In summary, the results provide a current Thomson Reuters’ WoS database view of the publication activity in Buddhism and Buddhist studies but, when taken together, the findings also suggest that both multi- and interdisciplinary approaches are needed to study the overall behavior of this complex of social and cultural systems including the information flow through the non-English Asian channels of scholarly knowledge. From this perspective, the novelty of this pilot informational study is that it produces a multi-faceted view of the complexity in different branches of sciences, disciplines, and culture such as religious studies, science of religions, and knowledge-related informational analysis.
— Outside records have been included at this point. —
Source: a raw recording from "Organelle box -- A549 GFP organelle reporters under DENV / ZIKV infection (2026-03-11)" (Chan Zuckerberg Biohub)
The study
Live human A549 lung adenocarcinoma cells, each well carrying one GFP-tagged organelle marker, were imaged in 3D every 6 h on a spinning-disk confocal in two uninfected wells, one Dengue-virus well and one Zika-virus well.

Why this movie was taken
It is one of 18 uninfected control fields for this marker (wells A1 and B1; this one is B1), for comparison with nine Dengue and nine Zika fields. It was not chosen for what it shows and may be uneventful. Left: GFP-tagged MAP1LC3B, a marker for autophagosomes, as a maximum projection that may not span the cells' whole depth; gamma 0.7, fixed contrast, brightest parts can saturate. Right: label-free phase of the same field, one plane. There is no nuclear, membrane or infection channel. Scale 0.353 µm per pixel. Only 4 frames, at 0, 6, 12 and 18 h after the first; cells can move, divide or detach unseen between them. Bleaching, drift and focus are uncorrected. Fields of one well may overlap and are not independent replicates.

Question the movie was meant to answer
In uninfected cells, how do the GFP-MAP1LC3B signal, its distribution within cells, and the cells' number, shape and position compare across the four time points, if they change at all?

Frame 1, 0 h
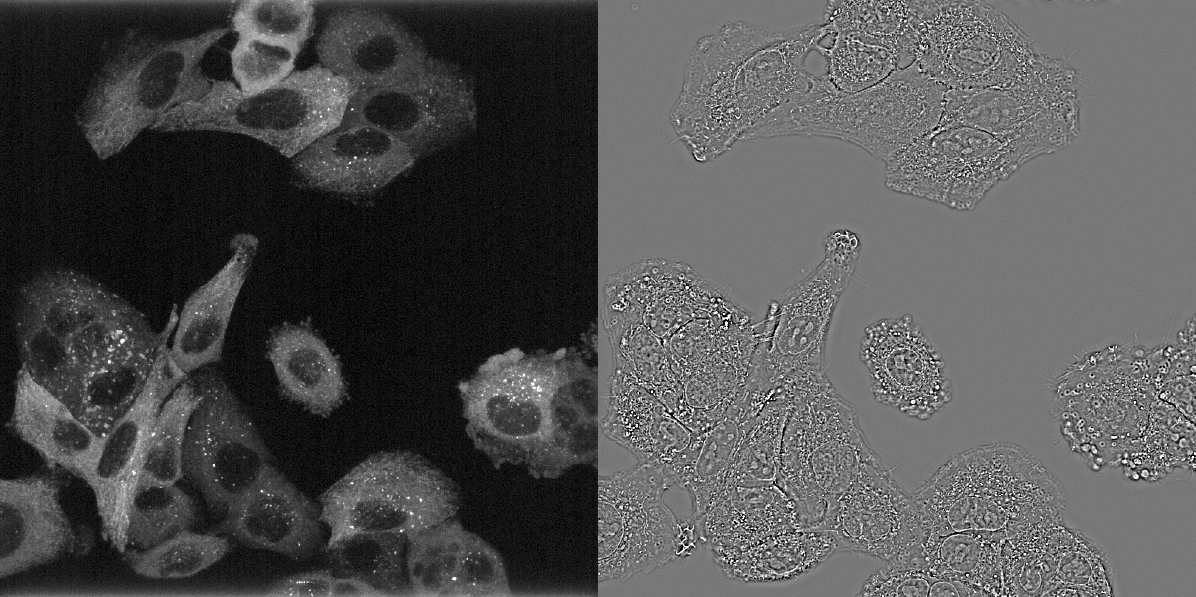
These A549 lung carcinoma cells are running basal autophagy, the housekeeping pathway that encloses cytoplasm in autophagosomes and delivers it to lysosomes. LC3B normally exists as a soluble cytosolic pool and a lipid-anchored form on autophagosome membranes, so diffuse GFP-MAP1LC3B mostly reports the first and puncta suggest the second. Puncta number reflects formation balanced against lysosomal clearance, so a snapshot cannot give flux; some puncta could also be protein aggregates or LC3 on other membranes. These uninfected cells set the baseline against which Dengue and Zika effects can be judged.

At the start, most of the tag is cytosolic and largely excluded from nuclei, with a few to dozens of puncta per cell. The cells differ widely: in the left-hand island, one dim cell carries many large, partly clustered puncta beside its nucleus, while brighter spindle-shaped neighbours have few. The spindle cells' cytoplasm is finely streaked along their length, possibly because LC3 associates with microtubules. Differences in overall brightness probably reflect expression and cell thickness as much as autophagy.

The cells form spread, subconfluent islands over a little under half the field, with open space for migration and division. A compact, equally bright pair pressed together in the upper island could be sisters from a recent division. A lone cell and one at the right-hand edge have knobbly, bleb-like margins, which could mean stress, incomplete spreading or edge retraction; one frame cannot decide.

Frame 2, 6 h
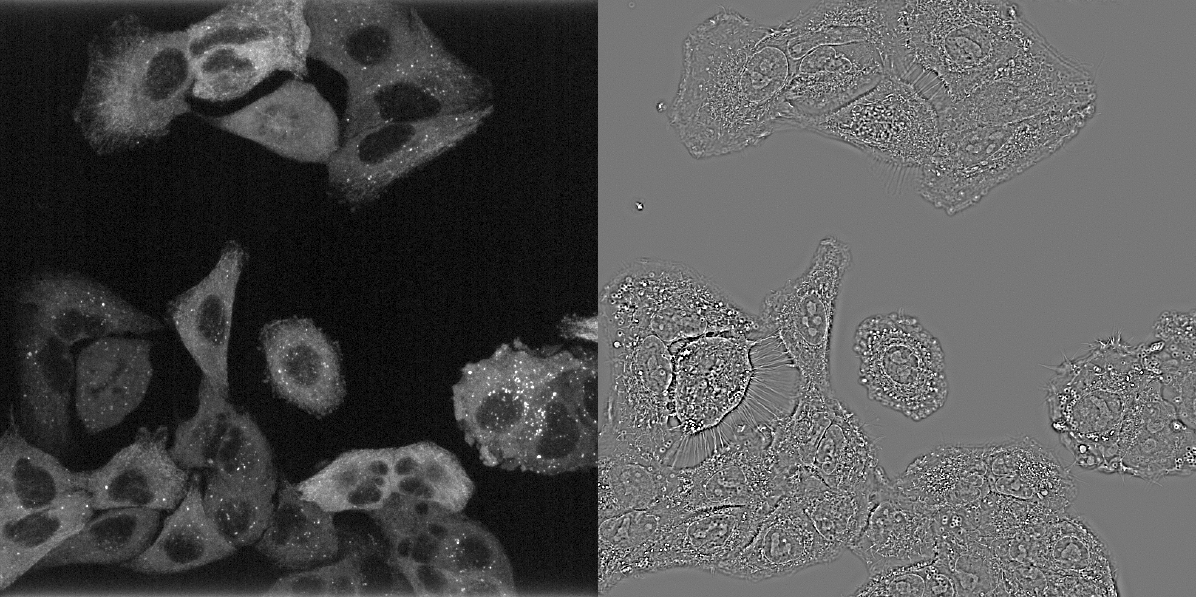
The culture is proliferating: two cells, one in the left-hand island and one in the upper island, are probably in mitosis. Both have become compact, hold on by retraction fibres in phase, and have lost their dark nucleus as GFP-MAP1LC3B fills the cell evenly, as expected when the nuclear envelope breaks down. The dark irregular bars in the left one are probably condensed chromosomes. In the lower island a third division has probably just finished: where a flatter, dimmer cell had one oval nucleus, there are now two groups of small, lobed nuclei with a faint seam between them, so probably two daughters with divided or lobed nuclei.

The large perinuclear puncta of the left island are gone; the compact cell there has only small, scattered ones. If it is the same cell, mitosis could explain this, since LC3 puncta are known to become fewer in mitotic cells (PMC5129964) and new autophagosome formation is reported to stop at mitotic entry (PMC7138195), but its identity is uncertain after 6 h.

The right-hand-edge cells have gone the other way. Their puncta have multiplied and gathered between two neighbouring nuclei while their diffuse pool is no weaker, so more LC3 is on membranes or in aggregates there, through more formation or slower clearance. There is therefore no uniform shift.

The lone cell stays attached and knobbly, so its blebby margin is not a quickly fatal state. The spindle cells have rearranged, some becoming more polygonal.

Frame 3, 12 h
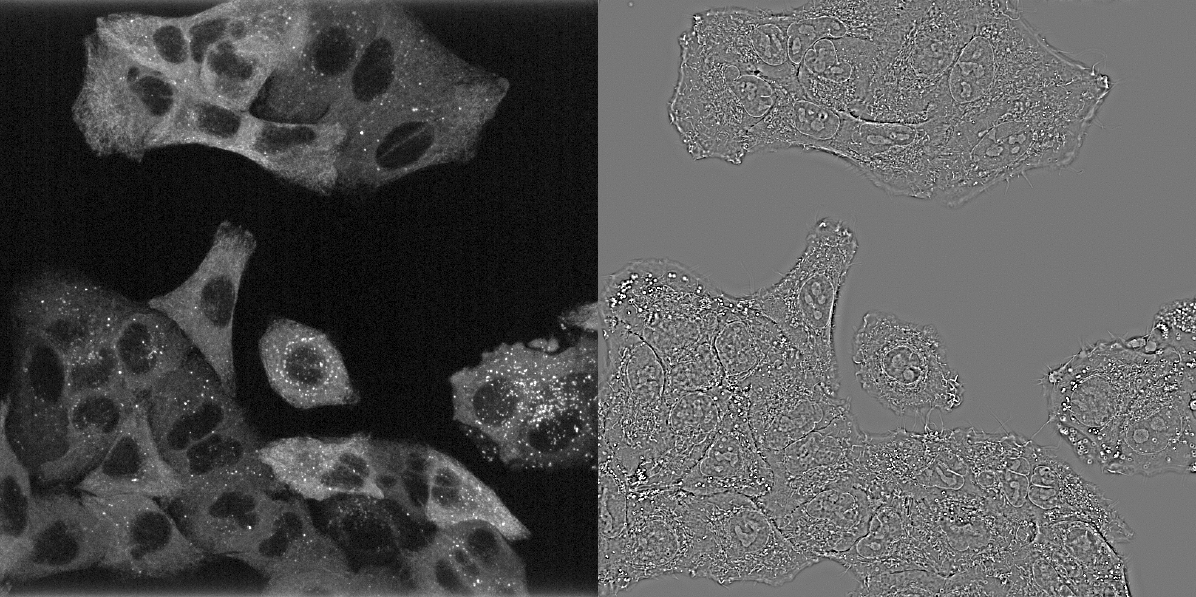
The culture keeps proliferating and spreading, now covering about half the field, and both probable mitoses seem to have finished. In the upper island, two flattened cells with dark, LC3-excluding nuclei and clear nucleoli lie where the compact cell was, probably its daughters. In the left island, the compact cell and its retraction fibres are gone, and spread cells with intact nuclei close the gap.

The bright pair in the lower island has moved apart, with a dimmer cell now between them. Each still has a divided or lobed nucleus, so this is less likely a passing stage of nuclear reassembly than lasting nuclear abnormality, perhaps from faulty chromosome segregation. Both also show more small puncta. Several dimmer neighbours in the left and lower islands now have lobed or notched nuclei too.

The lone cell has lost most of its blebs, become angular and gained a ring of perinuclear puncta. LC3-positive vesicles probably gather there with lysosomes, but more formation or slower clearance could each explain the rise. At the right-hand edge puncta have increased again: spots now hold roughly a fifth of the LC3 signal, up from about an eighth at 6 h, and crowd between the nuclei. Many other cells still have few, so the differences remain cell by cell.

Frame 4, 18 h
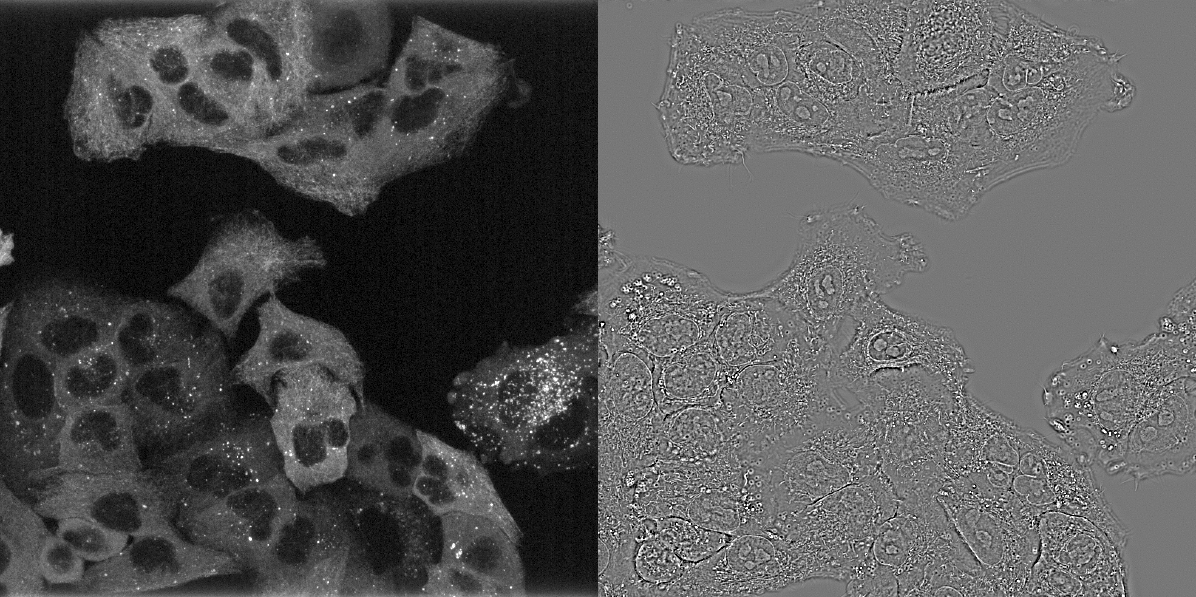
The culture is closing its gaps by spreading and migration while autophagy stays uneven from cell to cell. The lower island has probably reached the lone cell: a spread, angular cell of similar brightness, with similar paired nucleoli, lies almost where it was and now touches both the former spindle cell and one bright daughter. If it is the same cell, its nucleus has shifted only about 9 µm, so contact came from its own spreading and from the neighbours' approach. Its perinuclear ring of puncta has mostly gone, so that rise was transient, through clearance or less formation. The former spindle cell has fanned a broad, streaked margin into open space, probably a leading edge.

Both bright daughters still have paired or lobed nuclei, supporting lasting nuclear abnormality, and their wider separation shows they remain motile. By eye, roughly a third of the cells now have lobed or paired nuclei. Two small, compact neighbours in the lower-left island may be recent daughters. A rounded, dim cell in the upper island, its nucleus now poorly defined, could be entering mitosis or simply be thick. A very bright cell is entering past the left border.

At the right-hand edge, LC3 has shifted further from cytosol to puncta. Spots, now packed beside and between the nuclei, hold about a quarter of the signal, and the diffuse pool has dimmed while overall brightness fell only slightly. Strong recruitment to membranes, lagging clearance or aggregation could each do this. The rest of the field shows no such trend over 18 h.

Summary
Autophagosomes enclose cytoplasm and deliver it to lysosomes. Diffuse GFP-MAP1LC3B mainly reports the cytosolic reserve, while puncta suggest LC3 on membranes, balanced between formation and clearance. At 0 h most cells held a largely cytosolic tag with few to dozens of puncta; a dim left-island cell had large perinuclear clusters. At 6 h those clusters were gone, two compact cells without clear nuclei were probably in mitosis, and a lower-island cell had probably become two bright daughters with lobed nuclei. By 12 h spread cells with nuclei occupied both mitotic sites, suggesting division had finished. The lone cell had lost most of its blebs and gained perinuclear puncta. By 18 h a similar cell with fewer puncta, almost in the same place, was in contact with the lower island, and the former spindle cell had fanned out a broad margin. The right-hand-edge cells changed steadily throughout: puncta multiplied and crowded between their nuclei, and the diffuse pool had dimmed by 18 h. The system combined growth and migration with autophagy that varied between cells.

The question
The movie answers largely. Across the field there is no shared rise or fall: puncta per cell area stay within about 15% (roughly 41 to 48 per 1000 µm² at one fixed detection threshold), median brightness is nearly flat, and the tag stays mostly cytosolic and weak in nuclei. The exceptions are local: loss of left-island clusters (0 to 6 h), the lone cell's ring (12 h), and the right-hand-edge cells, where the share of signal in spots climbs from about 10 to 13, 19 and 24%. Cell number rises modestly, by eye from about 29 to 36, through probable division and some entry from outside. Covered area grows from 43 to 45, 52 and 57%, mainly after 6 h. Without a nuclear marker, counts are approximate, and 6 h intervals make identities uncertain. Puncta cannot give flux.

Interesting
1. The bright pair has paired or lobed nuclei from 6 to 18 h, and such nuclei become commoner here, by eye from a few cells at 0 h to roughly a third at 18 h. Other uninfected fields also contain them, some already at 0 h, so they need not be a response to anything in this well. Faulty chromosome segregation, binucleation or simply folded nuclei are possible. I am fairly confident of the shape, less of its origin. Frequent imaging with histone and lamina markers would distinguish these.

2. The right-hand-edge cells move LC3 from cytosol to puncta over 18 h while their knobbly margin becomes smoother. Slow lysosomal clearance or chronic stress could cause the build-up, but aggregates or LC3 on damaged lysosomes are possible. The rise is clear, its cause uncertain, and neighbouring cells overlap. Some other uninfected cells are equally puncta-rich, so infection readings need many control cells. Bafilomycin, a tandem mCherry-GFP-LC3 reporter, and p62 and galectin-3 staining would test it.

3. The lone cell swaps blebs for an angular, spread shape as perinuclear puncta peak at 12 h. Changed adhesion might alter autophagy, or the timing may be coincidence. Confidence is low: one cell, and its identity at 18 h, though supported by its position and paired nucleoli, is only probable. Five-minute imaging with lysosome and actin markers, on substrates of differing adhesiveness, would test it.

In the end, it is pertinent to point out that the scope of this analysis of scholarly communication activities in Buddhism and Buddhist studies is not conclusive or complete; on the contrary, it forms a preliminary basis for further quantitative and qualitative studies and is left open to other contributions on this extremely complex topic. One interesting point for future work would be to study the exchange of academic information on the religious contexts for non-English-speaking databases such as, for example, Indian and Buddhist Studies Treatise Data­base (INBUDS in http://www.inbuds.net/eng/index.html), Indogaku Bukkyōgaku Kenkyū (JIBS in http://www.jaibs.jp/en/article), Wiener Zeitschrift für die Kunde Südasiens (WZKS in http://hw.oeaw.ac.at/0084-0084), and so on.

Conflicts of Interest

The authors declare no conflict of interest. The opinions expressed in this research are those of the author and do not necessarily reflect the opinions or views of Dongguk University or of any other individual employee.